DATA SHOWN:
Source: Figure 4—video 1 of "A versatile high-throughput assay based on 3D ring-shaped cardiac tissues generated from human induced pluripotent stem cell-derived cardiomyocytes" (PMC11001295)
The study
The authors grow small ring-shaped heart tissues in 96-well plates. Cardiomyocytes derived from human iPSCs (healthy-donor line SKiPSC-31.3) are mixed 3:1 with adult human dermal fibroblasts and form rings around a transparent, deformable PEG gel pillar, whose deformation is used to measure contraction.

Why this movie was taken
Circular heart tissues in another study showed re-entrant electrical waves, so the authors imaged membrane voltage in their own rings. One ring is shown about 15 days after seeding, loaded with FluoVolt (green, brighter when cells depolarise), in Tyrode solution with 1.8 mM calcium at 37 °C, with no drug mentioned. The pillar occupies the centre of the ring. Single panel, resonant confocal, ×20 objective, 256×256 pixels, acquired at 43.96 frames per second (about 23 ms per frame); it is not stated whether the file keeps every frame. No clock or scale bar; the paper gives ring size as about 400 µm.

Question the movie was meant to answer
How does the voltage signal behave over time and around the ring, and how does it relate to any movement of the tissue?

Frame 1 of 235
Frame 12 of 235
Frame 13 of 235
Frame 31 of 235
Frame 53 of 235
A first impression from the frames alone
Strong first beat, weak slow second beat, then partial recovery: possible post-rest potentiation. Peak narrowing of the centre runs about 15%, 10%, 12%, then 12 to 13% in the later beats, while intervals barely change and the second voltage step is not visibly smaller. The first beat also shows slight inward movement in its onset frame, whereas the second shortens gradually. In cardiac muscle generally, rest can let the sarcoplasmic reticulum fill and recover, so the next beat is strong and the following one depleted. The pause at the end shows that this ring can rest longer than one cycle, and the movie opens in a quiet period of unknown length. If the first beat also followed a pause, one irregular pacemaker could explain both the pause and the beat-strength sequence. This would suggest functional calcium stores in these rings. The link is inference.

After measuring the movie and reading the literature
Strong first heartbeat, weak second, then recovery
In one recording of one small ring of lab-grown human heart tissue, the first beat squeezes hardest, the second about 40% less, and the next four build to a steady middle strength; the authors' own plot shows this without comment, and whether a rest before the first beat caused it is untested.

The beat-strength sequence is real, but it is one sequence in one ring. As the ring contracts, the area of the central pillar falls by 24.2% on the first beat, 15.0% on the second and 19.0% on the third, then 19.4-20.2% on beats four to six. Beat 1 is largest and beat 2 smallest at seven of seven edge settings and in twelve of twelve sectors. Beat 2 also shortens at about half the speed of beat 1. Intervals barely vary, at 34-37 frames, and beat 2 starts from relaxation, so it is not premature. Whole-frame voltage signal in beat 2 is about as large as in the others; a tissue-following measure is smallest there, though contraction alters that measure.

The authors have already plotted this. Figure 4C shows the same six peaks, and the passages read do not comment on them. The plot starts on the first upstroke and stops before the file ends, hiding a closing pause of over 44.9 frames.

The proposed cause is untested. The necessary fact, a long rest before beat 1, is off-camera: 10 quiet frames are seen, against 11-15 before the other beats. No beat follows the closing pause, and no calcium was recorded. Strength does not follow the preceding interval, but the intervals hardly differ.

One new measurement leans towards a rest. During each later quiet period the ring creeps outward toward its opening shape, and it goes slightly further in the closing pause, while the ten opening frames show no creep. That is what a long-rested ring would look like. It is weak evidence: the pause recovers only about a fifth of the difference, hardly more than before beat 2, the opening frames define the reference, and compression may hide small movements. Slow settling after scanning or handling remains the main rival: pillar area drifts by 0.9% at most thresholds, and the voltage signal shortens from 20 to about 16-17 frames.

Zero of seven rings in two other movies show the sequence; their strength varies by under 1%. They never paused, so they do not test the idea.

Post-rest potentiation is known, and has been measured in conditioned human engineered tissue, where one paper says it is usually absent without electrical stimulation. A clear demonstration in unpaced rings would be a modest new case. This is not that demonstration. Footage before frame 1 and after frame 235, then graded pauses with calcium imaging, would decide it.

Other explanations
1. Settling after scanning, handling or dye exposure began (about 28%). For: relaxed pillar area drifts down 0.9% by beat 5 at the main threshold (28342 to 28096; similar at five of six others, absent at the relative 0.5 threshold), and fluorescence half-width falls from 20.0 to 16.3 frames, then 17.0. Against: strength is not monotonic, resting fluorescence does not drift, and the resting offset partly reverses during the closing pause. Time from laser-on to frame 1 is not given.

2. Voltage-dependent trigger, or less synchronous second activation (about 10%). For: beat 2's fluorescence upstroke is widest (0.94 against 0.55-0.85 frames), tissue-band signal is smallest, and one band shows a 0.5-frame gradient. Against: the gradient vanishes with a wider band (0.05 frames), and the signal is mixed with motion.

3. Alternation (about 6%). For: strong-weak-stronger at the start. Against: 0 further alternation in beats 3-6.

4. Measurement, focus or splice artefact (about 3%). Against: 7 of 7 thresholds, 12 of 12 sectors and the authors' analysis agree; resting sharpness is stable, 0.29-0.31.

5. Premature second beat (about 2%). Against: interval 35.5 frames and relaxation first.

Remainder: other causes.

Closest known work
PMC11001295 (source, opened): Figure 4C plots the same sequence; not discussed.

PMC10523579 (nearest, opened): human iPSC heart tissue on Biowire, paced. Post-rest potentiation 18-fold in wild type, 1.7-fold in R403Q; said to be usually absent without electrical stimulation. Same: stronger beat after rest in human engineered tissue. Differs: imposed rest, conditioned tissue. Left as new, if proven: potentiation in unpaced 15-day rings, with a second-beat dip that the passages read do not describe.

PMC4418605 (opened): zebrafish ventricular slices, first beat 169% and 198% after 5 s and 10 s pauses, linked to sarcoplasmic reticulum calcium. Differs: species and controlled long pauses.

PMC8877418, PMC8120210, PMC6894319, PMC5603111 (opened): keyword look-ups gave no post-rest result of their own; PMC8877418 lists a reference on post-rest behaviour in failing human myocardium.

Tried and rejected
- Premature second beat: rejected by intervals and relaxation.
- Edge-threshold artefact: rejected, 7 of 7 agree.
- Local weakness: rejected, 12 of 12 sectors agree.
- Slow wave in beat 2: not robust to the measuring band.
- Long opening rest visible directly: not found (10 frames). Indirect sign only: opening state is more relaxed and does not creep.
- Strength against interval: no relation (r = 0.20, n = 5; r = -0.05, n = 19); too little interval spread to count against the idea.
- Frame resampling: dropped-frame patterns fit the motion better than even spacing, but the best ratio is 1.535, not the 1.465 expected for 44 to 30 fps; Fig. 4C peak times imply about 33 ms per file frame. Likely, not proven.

==

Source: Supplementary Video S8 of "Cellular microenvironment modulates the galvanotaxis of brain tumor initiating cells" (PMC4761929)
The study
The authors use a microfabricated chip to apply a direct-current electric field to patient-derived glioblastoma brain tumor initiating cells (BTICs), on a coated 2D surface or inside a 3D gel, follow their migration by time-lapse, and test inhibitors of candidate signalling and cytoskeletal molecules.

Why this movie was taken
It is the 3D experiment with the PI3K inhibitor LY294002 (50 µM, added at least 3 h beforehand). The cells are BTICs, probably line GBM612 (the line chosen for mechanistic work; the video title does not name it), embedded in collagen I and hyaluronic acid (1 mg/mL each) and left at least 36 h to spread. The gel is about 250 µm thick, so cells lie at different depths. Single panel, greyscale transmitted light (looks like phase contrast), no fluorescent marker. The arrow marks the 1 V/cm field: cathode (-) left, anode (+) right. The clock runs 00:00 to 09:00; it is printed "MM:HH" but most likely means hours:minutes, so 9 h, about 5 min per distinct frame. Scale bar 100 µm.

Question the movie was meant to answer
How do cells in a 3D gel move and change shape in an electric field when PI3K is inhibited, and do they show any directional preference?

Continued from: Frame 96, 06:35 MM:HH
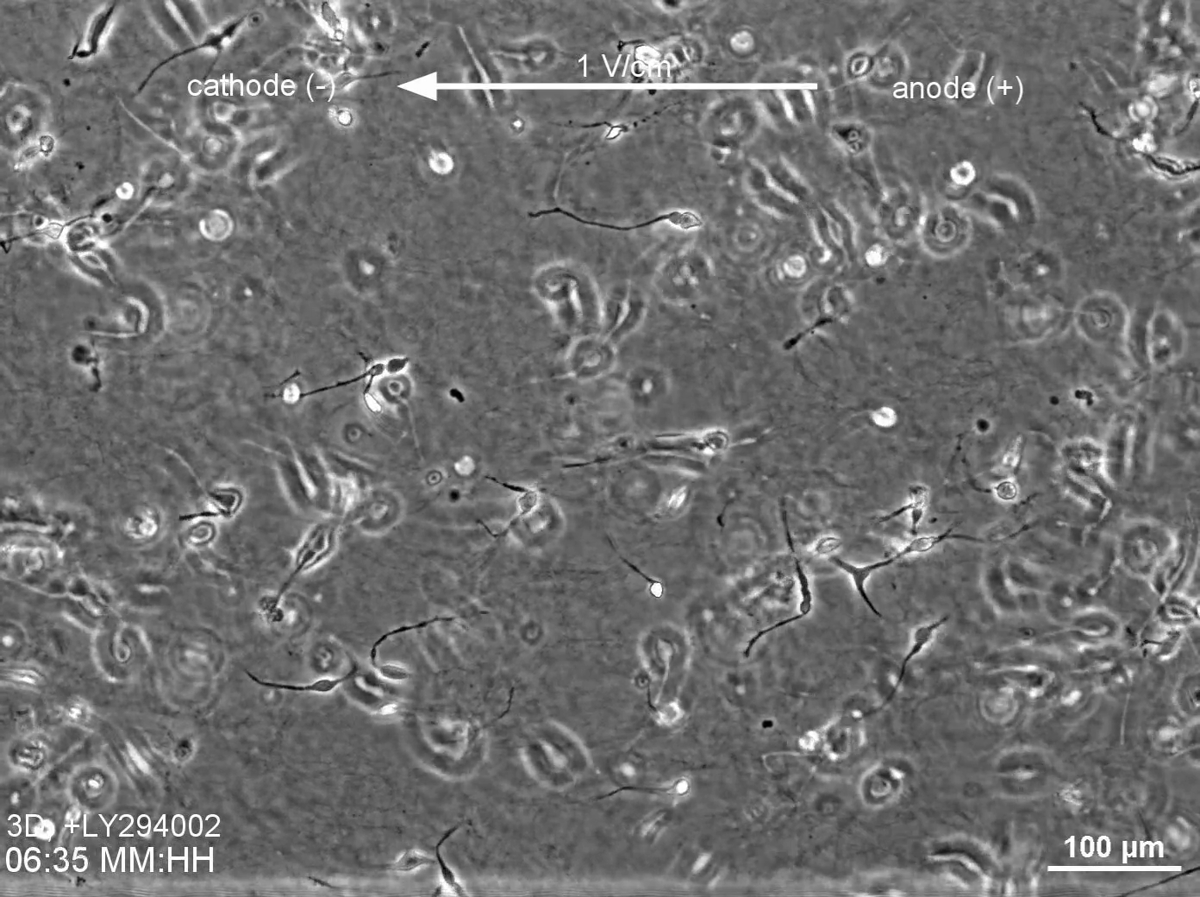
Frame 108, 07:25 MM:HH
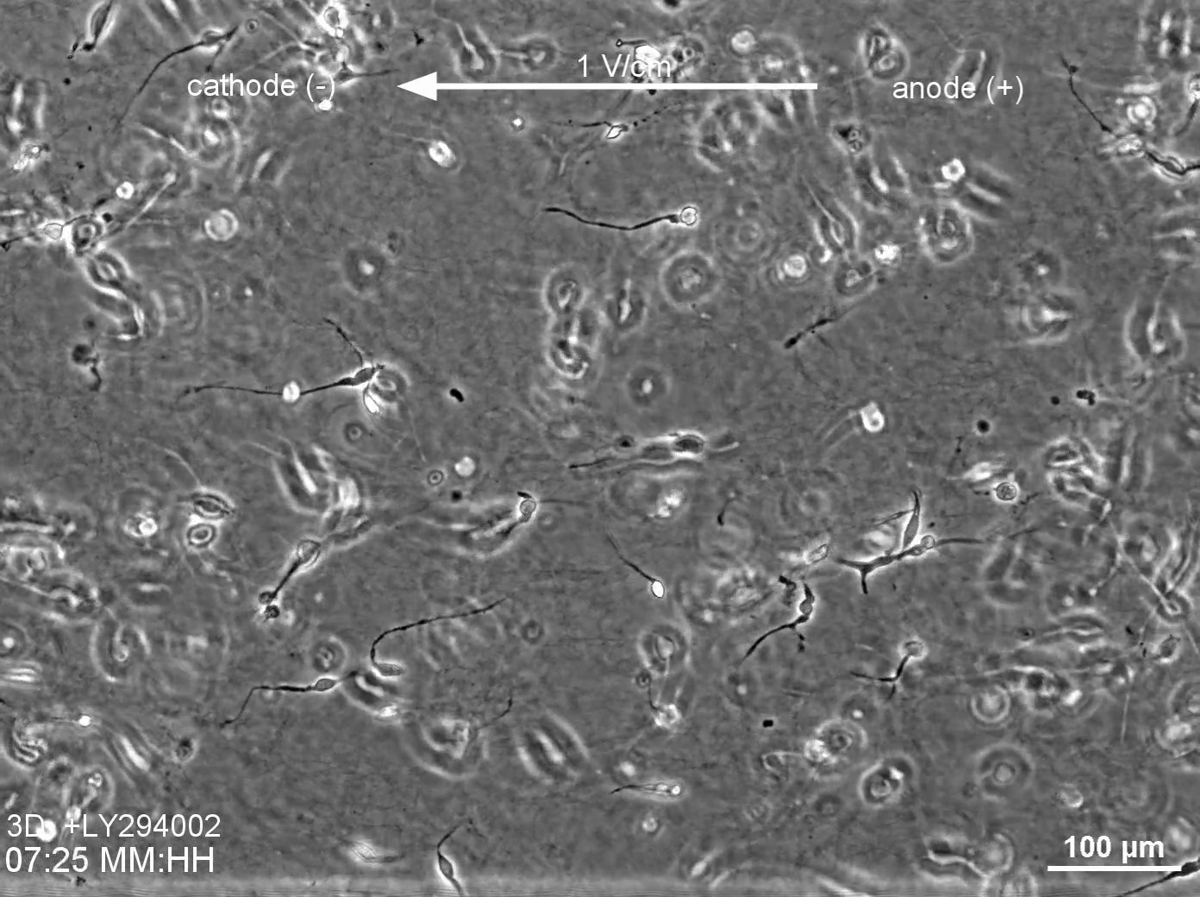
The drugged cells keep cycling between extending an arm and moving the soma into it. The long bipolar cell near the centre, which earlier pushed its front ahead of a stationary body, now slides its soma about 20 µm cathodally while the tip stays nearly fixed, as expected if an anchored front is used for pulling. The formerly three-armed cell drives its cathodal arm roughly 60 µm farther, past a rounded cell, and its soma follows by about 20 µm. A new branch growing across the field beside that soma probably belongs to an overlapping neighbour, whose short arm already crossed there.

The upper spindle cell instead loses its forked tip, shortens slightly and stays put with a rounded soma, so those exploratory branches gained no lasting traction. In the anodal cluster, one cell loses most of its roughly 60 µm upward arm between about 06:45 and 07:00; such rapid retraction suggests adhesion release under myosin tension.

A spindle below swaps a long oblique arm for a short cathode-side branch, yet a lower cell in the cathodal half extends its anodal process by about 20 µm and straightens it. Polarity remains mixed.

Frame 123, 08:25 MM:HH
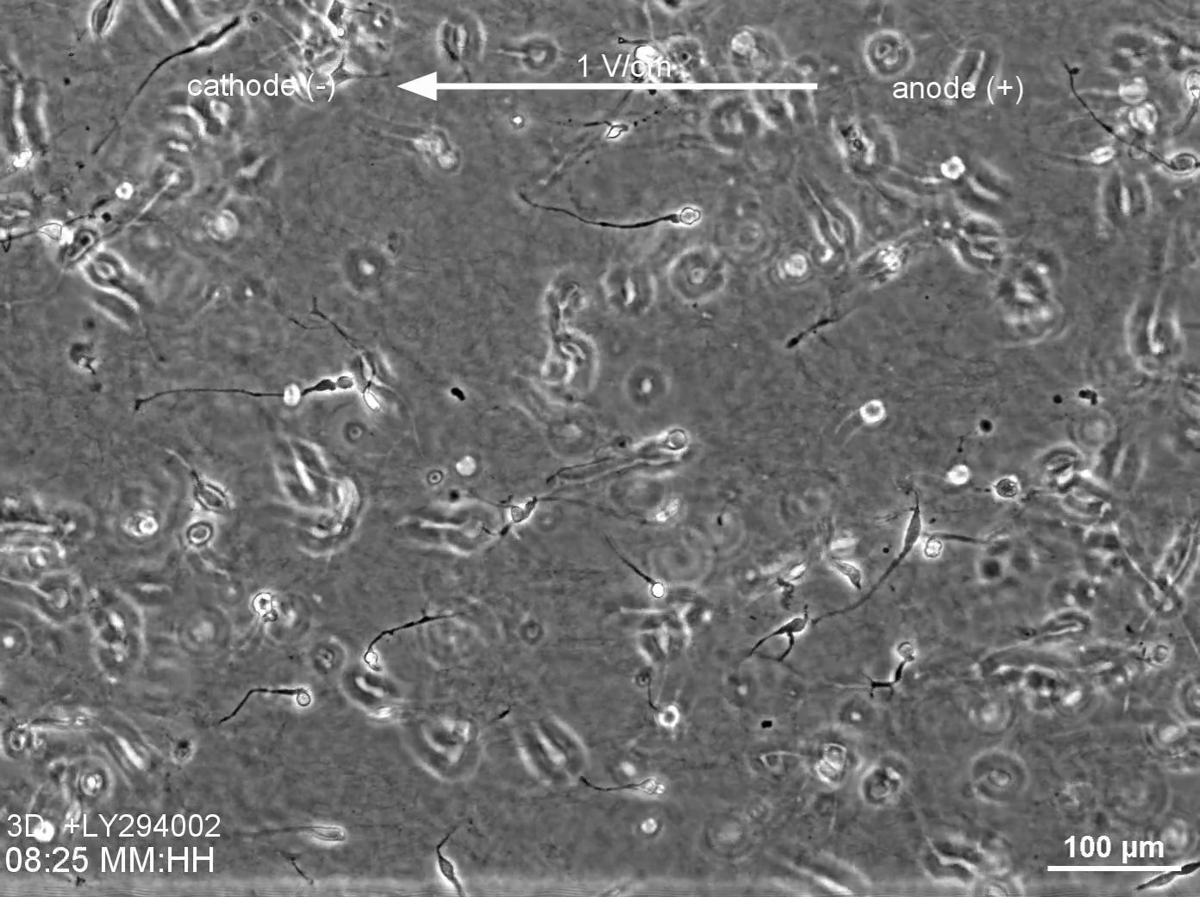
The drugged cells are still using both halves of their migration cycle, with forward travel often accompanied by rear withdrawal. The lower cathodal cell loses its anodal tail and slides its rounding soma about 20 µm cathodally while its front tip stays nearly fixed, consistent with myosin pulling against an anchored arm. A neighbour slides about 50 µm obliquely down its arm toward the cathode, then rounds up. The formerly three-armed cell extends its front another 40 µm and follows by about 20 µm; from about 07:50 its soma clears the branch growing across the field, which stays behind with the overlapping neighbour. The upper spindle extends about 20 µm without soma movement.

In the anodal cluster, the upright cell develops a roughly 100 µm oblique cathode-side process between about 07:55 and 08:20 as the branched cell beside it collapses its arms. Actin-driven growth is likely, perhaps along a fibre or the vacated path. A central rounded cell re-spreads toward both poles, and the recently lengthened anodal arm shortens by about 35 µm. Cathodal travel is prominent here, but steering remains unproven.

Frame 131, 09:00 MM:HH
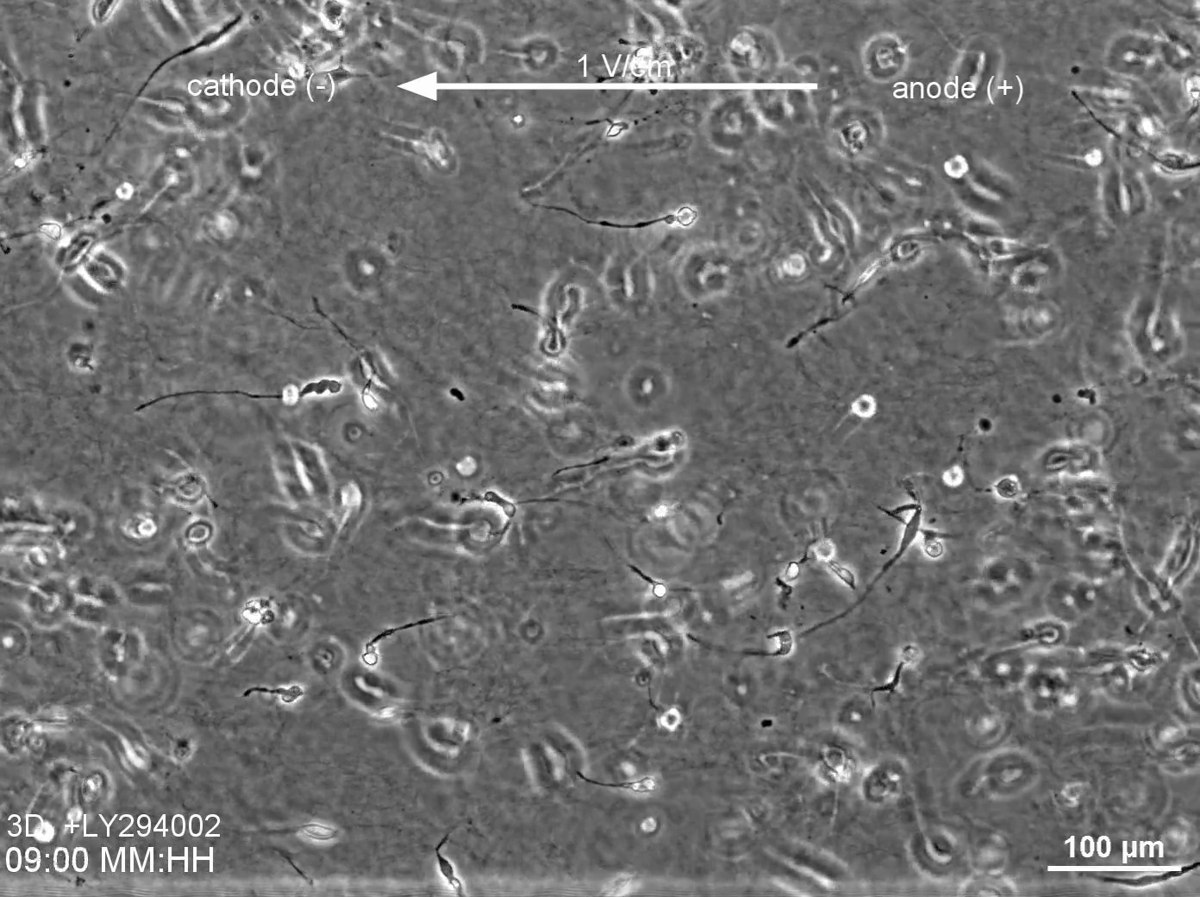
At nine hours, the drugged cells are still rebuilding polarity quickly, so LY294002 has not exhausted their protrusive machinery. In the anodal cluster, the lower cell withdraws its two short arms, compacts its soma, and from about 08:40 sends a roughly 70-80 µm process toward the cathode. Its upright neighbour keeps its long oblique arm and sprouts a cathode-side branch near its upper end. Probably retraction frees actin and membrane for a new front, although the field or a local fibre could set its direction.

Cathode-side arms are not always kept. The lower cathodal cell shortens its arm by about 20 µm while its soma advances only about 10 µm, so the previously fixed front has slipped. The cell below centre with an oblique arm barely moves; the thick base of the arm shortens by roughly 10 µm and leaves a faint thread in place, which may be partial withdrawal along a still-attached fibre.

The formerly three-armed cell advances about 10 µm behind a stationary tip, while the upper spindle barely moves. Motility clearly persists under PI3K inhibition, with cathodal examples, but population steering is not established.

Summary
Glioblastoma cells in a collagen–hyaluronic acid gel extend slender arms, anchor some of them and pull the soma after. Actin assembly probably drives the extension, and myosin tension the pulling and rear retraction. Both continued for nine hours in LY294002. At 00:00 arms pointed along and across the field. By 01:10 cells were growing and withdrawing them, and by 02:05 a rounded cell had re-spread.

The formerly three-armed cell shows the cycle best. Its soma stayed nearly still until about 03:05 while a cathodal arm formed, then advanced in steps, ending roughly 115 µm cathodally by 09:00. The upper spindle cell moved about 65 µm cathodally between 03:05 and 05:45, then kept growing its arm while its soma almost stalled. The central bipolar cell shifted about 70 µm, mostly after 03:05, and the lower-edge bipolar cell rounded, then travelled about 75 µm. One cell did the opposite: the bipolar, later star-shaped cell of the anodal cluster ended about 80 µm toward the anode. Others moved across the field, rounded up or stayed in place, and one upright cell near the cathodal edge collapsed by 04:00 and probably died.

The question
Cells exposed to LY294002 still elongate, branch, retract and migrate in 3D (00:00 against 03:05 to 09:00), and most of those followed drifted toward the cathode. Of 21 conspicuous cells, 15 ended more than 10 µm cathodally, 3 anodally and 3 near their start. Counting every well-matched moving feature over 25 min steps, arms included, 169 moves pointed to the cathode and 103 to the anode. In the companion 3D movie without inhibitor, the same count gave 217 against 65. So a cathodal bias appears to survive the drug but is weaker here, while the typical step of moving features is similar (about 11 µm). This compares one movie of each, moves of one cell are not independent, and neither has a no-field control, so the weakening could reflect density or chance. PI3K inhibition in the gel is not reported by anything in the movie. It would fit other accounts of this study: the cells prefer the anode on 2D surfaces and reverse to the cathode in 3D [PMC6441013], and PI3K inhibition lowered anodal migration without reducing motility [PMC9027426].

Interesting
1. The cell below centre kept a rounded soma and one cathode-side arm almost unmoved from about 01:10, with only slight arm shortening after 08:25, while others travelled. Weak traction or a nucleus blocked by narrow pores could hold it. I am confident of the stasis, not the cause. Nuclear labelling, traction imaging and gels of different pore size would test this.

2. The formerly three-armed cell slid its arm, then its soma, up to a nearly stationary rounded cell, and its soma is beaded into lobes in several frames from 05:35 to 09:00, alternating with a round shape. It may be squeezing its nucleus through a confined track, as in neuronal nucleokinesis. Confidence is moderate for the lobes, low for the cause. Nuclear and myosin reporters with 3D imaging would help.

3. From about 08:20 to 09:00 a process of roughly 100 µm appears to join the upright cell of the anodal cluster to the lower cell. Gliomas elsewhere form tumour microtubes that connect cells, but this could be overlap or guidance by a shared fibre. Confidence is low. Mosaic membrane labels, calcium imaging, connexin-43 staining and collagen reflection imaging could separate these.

WHAT YOU HAVE TO DO:
Retype only the stretch of lines above starting at the one with "The authors use" and stopping at the one with "How do cells", exactly as written, with both kept.

ANSWER:
The authors use a microfabricated chip to apply a direct-current electric field to patient-derived glioblastoma brain tumor initiating cells (BTICs), on a coated 2D surface or inside a 3D gel, follow their migration by time-lapse, and test inhibitors of candidate signalling and cytoskeletal molecules.

Why this movie was taken
It is the 3D experiment with the PI3K inhibitor LY294002 (50 µM, added at least 3 h beforehand). The cells are BTICs, probably line GBM612 (the line chosen for mechanistic work; the video title does not name it), embedded in collagen I and hyaluronic acid (1 mg/mL each) and left at least 36 h to spread. The gel is about 250 µm thick, so cells lie at different depths. Single panel, greyscale transmitted light (looks like phase contrast), no fluorescent marker. The arrow marks the 1 V/cm field: cathode (-) left, anode (+) right. The clock runs 00:00 to 09:00; it is printed "MM:HH" but most likely means hours:minutes, so 9 h, about 5 min per distinct frame. Scale bar 100 µm.

Question the movie was meant to answer
How do cells in a 3D gel move and change shape in an electric field when PI3K is inhibited, and do they show any directional preference?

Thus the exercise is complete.